Brother to Brother is the first feature for writer-director Rodney Evans and it's a remarkable achievement. The film deftly inserts archival footage as segues into the flashback scenes with the rowdy, bawdy core of the Harlem Renaissance group ( portrayed by Aunjanue Ellis as the ferocious Zora, Duane Boutte as the young Bruce, and the preternaturally gorgeous Daniel Sunjata as poet extraordinaire Langston Hughes ) . This lively crop of vivid actors helps Evans make the roaring '20s scenes jump and buzz and offer a great counterpoint to the quiet, somber present. Evans knows when to let the emotion of a scene linger or to cut away and the film is expertly paced. Both the leads give glorious performances with Mackie transcending the archetype of the Angry Young Man and bringing out the genuine pathos and pain of Perry. The stage-trained Robinson, in his first film ( playing Bruce ) , is an amazing find and plays with a simple authority that is quite astonishing. Note must also be made of the tender, forlorn jazz score by Marc Anthony Thompson ( and kudos to Evans for using the sumptuous 'Too Many Rivers' by Cassandra Wilson over the end credits ) . Opening Friday at the Landmark Century for one week only.
Holiday Movies 2004
It's been 21 years since 1983's A Christmas Story, the last certifiable holiday classic; 21 years!?! What gives? What's with all the coal that Hollywood's been putting in our stockings with their holiday movie offerings these past few seasons? I'm still pissed off about the travesty that was The Grinch ( and imagine Dr. Seuss haunting those responsible—his widow, director Ron Howard and producer Brian Grazer on alternate nights ) and depressed that this year the makers of one of my favorite Christmas books, The Polar Express, felt the need to diffuse the effortless magic of the source material. Why couldn't the adaptors have ignored the focus groups and resisted the urge to plump up the movie with stock cliffhanger scenes and topical references and characters ( of which Steven Tyler as a freaky elf is the epitome ) and trust the audience a little more?

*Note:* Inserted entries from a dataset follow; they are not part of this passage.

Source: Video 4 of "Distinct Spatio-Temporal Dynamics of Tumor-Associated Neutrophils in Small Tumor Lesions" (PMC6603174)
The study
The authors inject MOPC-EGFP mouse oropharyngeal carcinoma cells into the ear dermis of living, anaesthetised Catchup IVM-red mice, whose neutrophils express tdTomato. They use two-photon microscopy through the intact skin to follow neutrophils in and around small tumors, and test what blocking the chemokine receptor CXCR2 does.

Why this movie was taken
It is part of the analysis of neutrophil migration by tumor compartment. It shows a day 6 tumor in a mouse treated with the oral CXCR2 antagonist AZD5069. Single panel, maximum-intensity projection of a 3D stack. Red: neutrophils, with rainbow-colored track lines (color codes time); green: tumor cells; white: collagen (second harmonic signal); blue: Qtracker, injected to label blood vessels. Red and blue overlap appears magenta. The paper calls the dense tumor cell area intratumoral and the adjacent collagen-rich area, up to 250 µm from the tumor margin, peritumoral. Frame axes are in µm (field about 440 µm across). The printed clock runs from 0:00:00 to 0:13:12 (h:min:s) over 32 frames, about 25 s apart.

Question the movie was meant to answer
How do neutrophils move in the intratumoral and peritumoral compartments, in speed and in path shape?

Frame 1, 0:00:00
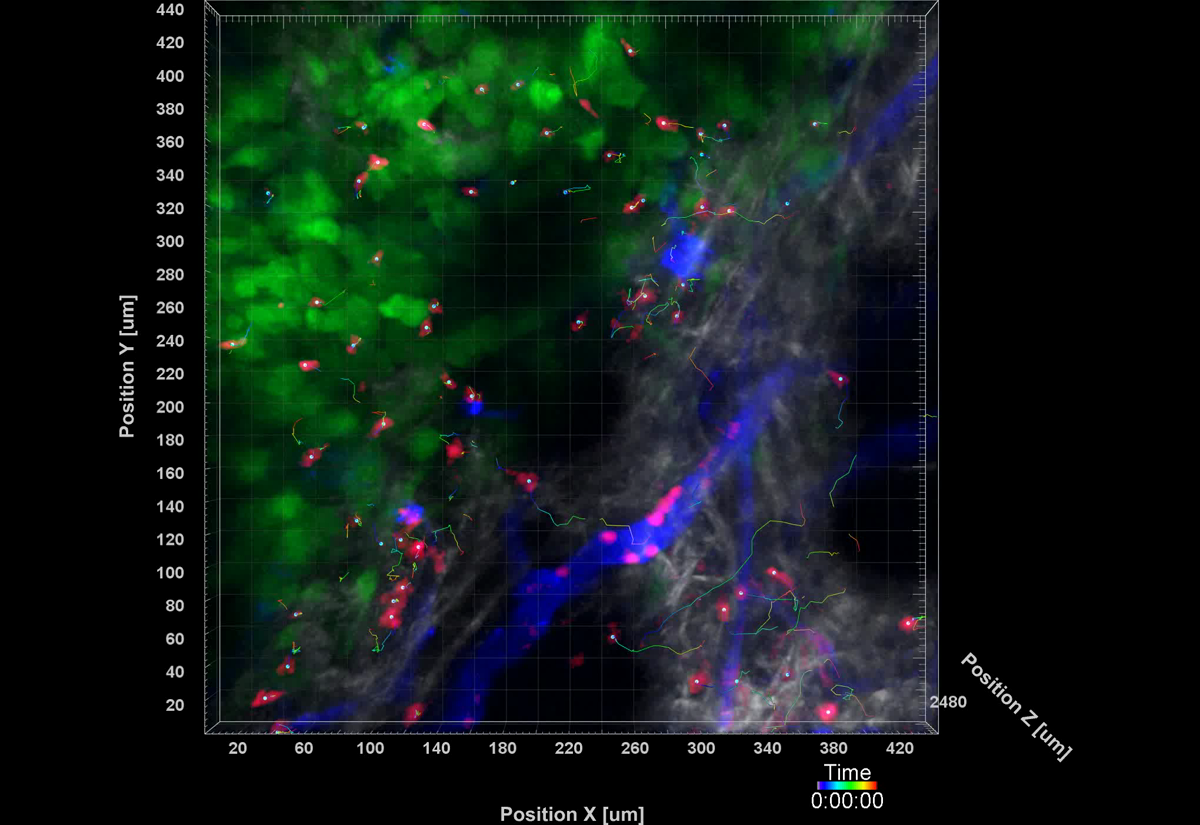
A young oropharyngeal carcinoma, six days after injection into the ear dermis, is growing against its host stroma. EGFP-expressing tumor cells pack into a dense mass with little fibrillar collagen between them, while the adjoining dermis holds collagen bundles and Qtracker-filled vessels. Neutrophils normally leave the blood by rolling, adhering and crossing the wall, mostly in venules, then crawl as amoeboid cells guided by chemoattractants and by the spaces and fibers around them. CXCR2, the receptor for chemokines such as CXCL1 and CXCL2, contributes to both recruitment and guidance. Here AZD5069 blocks it, so the movie probes how neutrophils crawl in each compartment without that input.

tdTomato neutrophils are nonetheless already inside the tumor, scattered mostly singly among its cells, and in the stroma, with a cluster at the lower tumor edge. Blockade has therefore not emptied the tissue, though without a control we cannot judge any reduction. Several rounded neutrophils overlap a wide vessel, probably a venule, and may be adhering inside it; the projection cannot prove that. The tracks are already drawn ahead of the clock: many intratumoral paths are short, whereas several peritumoral ones are long and fairly directed, suggesting that migration differs between compartments. Movement itself remains to be seen.

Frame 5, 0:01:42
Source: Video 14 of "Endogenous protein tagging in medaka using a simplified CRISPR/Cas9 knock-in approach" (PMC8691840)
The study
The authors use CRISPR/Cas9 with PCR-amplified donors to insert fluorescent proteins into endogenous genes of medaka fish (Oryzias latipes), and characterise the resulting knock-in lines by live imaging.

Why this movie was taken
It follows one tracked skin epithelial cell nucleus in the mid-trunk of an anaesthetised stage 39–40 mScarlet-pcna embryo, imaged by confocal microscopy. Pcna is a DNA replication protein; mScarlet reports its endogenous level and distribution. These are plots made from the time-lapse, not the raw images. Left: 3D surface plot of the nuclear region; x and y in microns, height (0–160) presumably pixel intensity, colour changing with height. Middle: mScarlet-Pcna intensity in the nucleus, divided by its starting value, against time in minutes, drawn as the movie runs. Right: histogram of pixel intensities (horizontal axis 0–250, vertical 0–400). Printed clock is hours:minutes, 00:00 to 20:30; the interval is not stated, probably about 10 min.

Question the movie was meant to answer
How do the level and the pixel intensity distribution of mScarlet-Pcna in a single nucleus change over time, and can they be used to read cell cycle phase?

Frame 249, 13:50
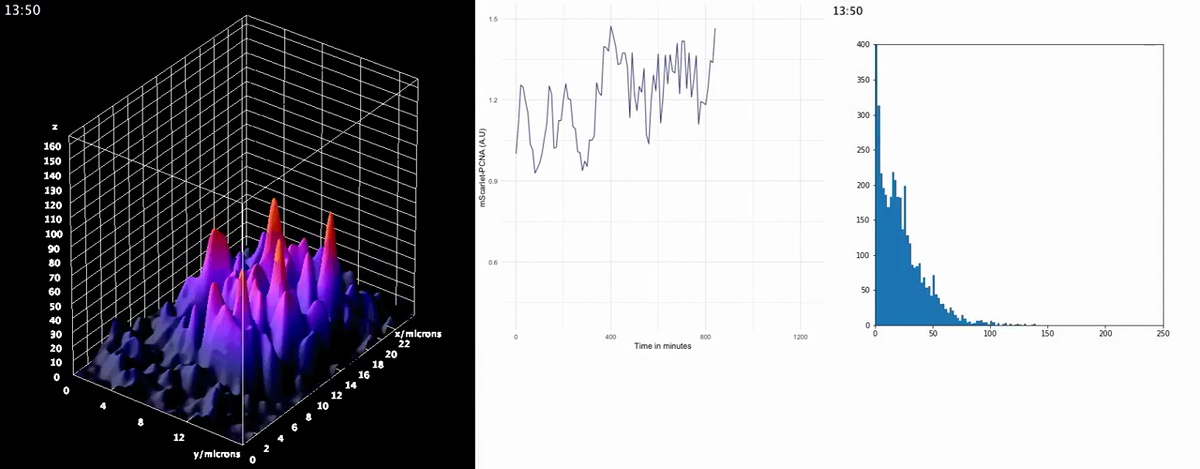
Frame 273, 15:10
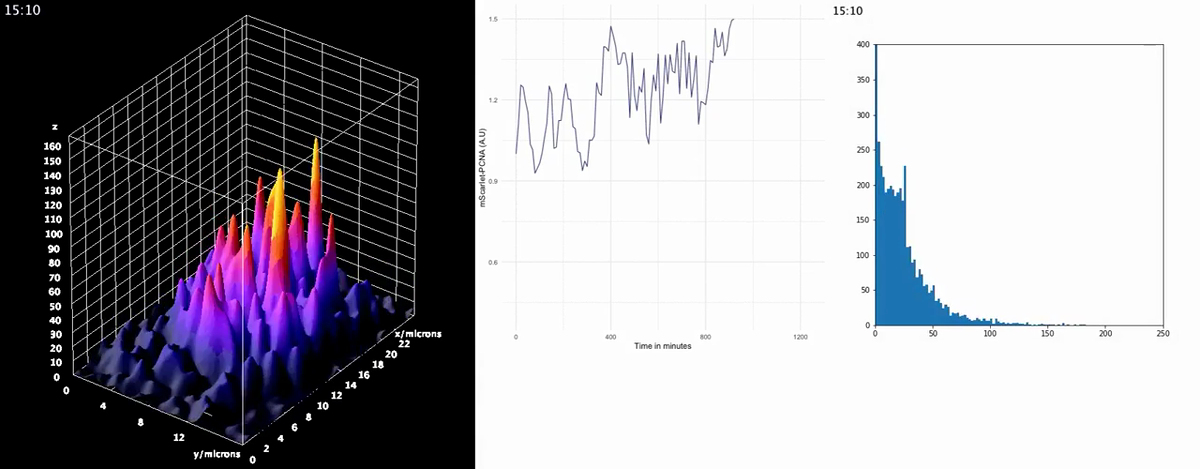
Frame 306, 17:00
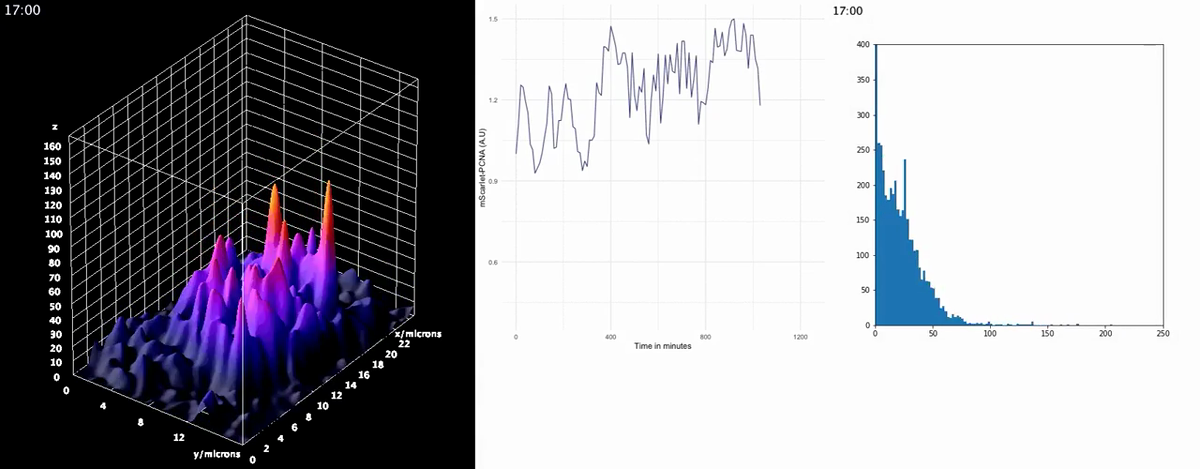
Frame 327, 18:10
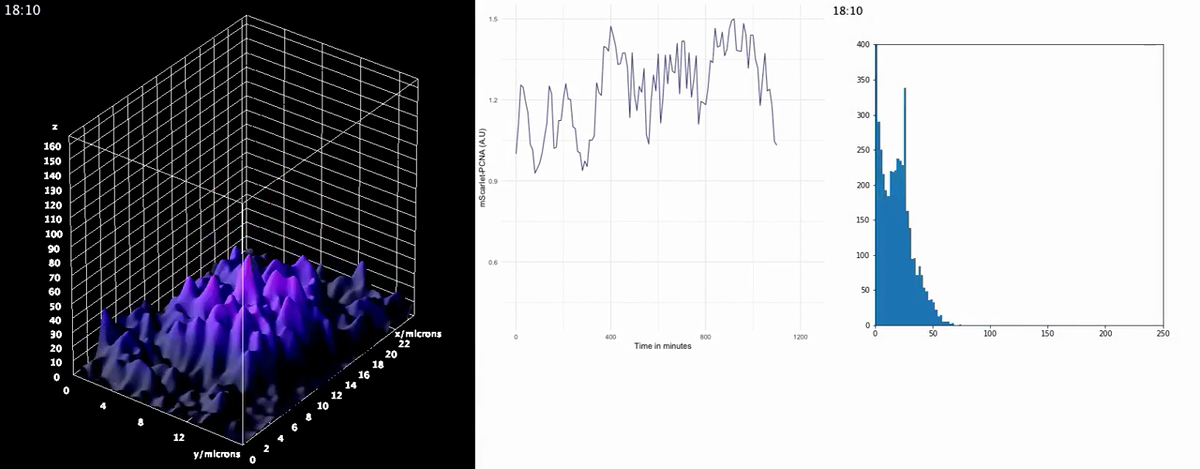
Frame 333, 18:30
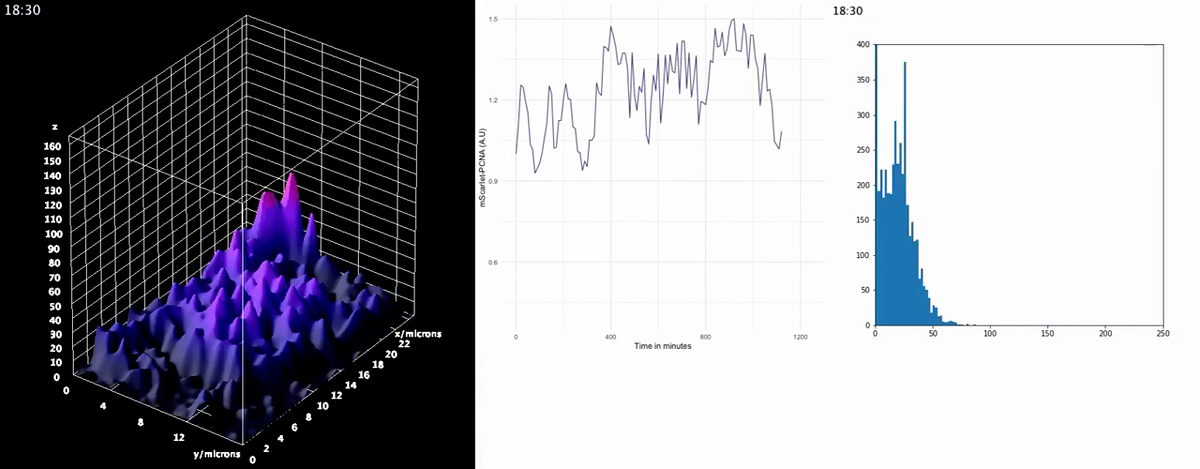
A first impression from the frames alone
A pair of far-side Pcna foci keeps nearly constant spacing for about three hours, and the inner one fades before the outer. Frames: one far-side peak stands at 13:50. Two neighbouring peaks are visible from 14:00 and stay at nearly the same places and spacing at 14:30, 15:10, 15:40, 16:20 and 16:50. The inner peak is taller in most of these views. By 17:00 the inner one is gone or small, while the outer still stands tall. The notes record persistence, but not the fixed pairing or the order of loss. Established: Pcna foci mark clustered forks, and large long-lived foci are typical of heterochromatin copied in mid-to-late S. Inference: the pair may be two heterochromatin blocks, or two parts of one compartment such as a nucleolar rim, held on a common scaffold and finishing at different times. Three hours is long for one group of forks, so new forks may be firing in turn within each domain.

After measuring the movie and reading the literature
Two fixed DNA-copying spots that switch off separately
In the one fish skin cell nucleus filmed, two bright spots of DNA copying stay about 4.4 µm apart for two to three hours and fade 20–30 minutes apart, but other spots there keep their spacing just as well, so this looks like ordinary late DNA replication.

The tests that would settle the mechanism (z-stacks, a heterochromatin marker, fork-turnover assays) cannot be run on these files, and everything below is one pair in one nucleus.

During late S phase Pcna gathers into bright spots where DNA is being copied. The first reader saw two neighbouring far-side spots that seemed to hold a constant spacing for three hours, the inner one then fading first.

The spots are real. Video 14 is a plot, but Video 12 shows the same nucleus in 2D, with spot R at the 3-o'clock rim and spot L at 4–5 o'clock. R is present in 15 of 18 time points and L in 17 of 18; none of 300 rotated controls reached this. R is weak before 15:00, and its score is not beyond the 95th percentile of random fixed positions, so two hours are secure and three likely. Spacing is 4.36 ± 0.43 µm. R goes at 16:50–17:00 and L at 17:20 in six of six settings. That R is usually taller is not supported.

The pairing is not special: R–L ranks 53rd of 91 pairs for steadiness, which meets the first reader's own condition for refutation. Many foci hold their places. I cannot say that late S is more stable than other phases, because the correlation decays no more in G2 (ratio 0.84) than in late S (0.77), so brighter foci may explain the higher late-S values.

Twelve separated foci fade at different times, with outer foci earlier (rho −0.58 to −0.73). R is further out than L, so its earlier loss may be part of that trend. The diffuse signal around R does not drop, which argues against simple defocus, but changing focus or nuclear shape remains possible.

The simplest reading, inferred, is that each focus sits on slowly moving chromatin and goes out when its region is finished. Heterochromatin, nucleolar rim, scaffold and fork renewal are untested here.

The source paper shows these foci (Fig. 4A', B') and others as stills (Figs 2B, 3A'), but follows no single focus in what I read. The nearest known paper, PMC3447815, reports in HeLa that foci do not move significantly and resolve in place, in a late S of about four hours. PMC4829660 gives replicon lifetimes of 33–57 min and successive firing. What remains new is a measurement in one medaka nucleus, plus a side point: most foci outlast the paper's 15:40 S/G2 mark.

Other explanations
1. A specially coupled pair on one scaffold or nucleolar rim (about 4%). For: steadier than 23 of 24 usable rotated trials. Against: rank 53 of 91 real pairs; no marker.
2. Different foci relighting at the same sites (about 15% for R before 15:00; under 5% later). For: R is dim and jumps early. Against: continuous bright signal from 15:00.
3. Order of loss set by focus change or nuclear shape rather than replication finishing (about 25%, order only). For: outer foci fade first and R lies further out than L; gap of 2–3 time points. Against: the diffuse level around R does not fall (27, 29, 27, 26, 31 at 16:40–17:20), nor does that around L (36, 39, 33, 37, 34). A z-stack is needed.
4. A real outside-to-inside order of completion (about 20%, overlaps with the best explanation). For: same radius trend. Against: one nucleus, borderline p, and HeLa cells replicate the periphery last.
5. Plotting or compression artefact (about 1%). Against: present in both renderings.

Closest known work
PMC3447815 (opened), nearest. Same: live endogenous PCNA, no significant movement of individual foci, foci resolving in place at different times, late S of 244 ± 17 min. G2 scored from loss of the last focus. Different: HeLa, 15 cells, chromobody, 4D tracking; periphery replicates in late S.
PMC4829660 (passages opened): replicon lifetimes of ~57 min (human) and ~33 min (mouse), late-S clustering, domino-like firing of neighbours. Different: cultured mammalian cells.
PMC10617993 (passages opened): chromatin motion reduced in S phase and near replication sites. Different: human cells, sub-second tracking.
PMC8691840, source (passages and figures opened): same cell, pixel statistics only.
Left as new: only the measurement in one living medaka nucleus, with its possible outer-first fading.

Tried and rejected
Special pairing: rejected, rank 53 of 91. Inner peak usually taller: not supported. Late S more stable than other phases: dropped, because the 80/10-min correlation ratio is higher in G2 (0.84) than in late S (0.77). Fade times scattered independently of place: dropped, because they correlate with radius. My first-draft statement that no other late-S nucleus exists as an image was wrong: Figs 2B and 3A' show some, as stills. Simple focus loss at R: not supported by diffuse signal. Rotated null for spacing is small (24 of 300 trials usable). Overlay circle: blue channel used and circle masked. Video 11 viewed only.

The Polar Express steps up in class, however, compared to Christmas With The Kranks, based on the slim novel by writing machine John Grisham. A thin premise to begin with, the picture is this year's Jingle All The Way ( the hideous, 'warm' 'family' 'comedy' starring Governor 'I'm Not Girlie' Schwarzenegger ) . For inexplicable reasons, Tim Allen has carved out a second career for himself starring in holiday movies and takes the lead here. Fine comedienne Jamie Lee Curtis is wasted by Joe Roth, a good producer but terrible director and the film is so loud and obnoxious that it makes a mall full of rabid Christmas shoppers seem peaceful. You notice that I'm not even mentioning this year's other misfire, Ben Affleck's latest disaster, Surviving Christmas, perhaps because this turkey disappeared of its own accord—audiences again sensing rotten meat.
I don't mean to come off as a Scrooge because I actually love Christmas movies. A lot. Enough to look forward to a future Christmas season when Hollywood ( or a canny independent producer ) again produces another original as timeless as It's A Wonderful Life, Miracle on 34th Street, Christmas In Connecticut, and the little known but sweet Remember the Night. I have faith. I can wait. I can hope.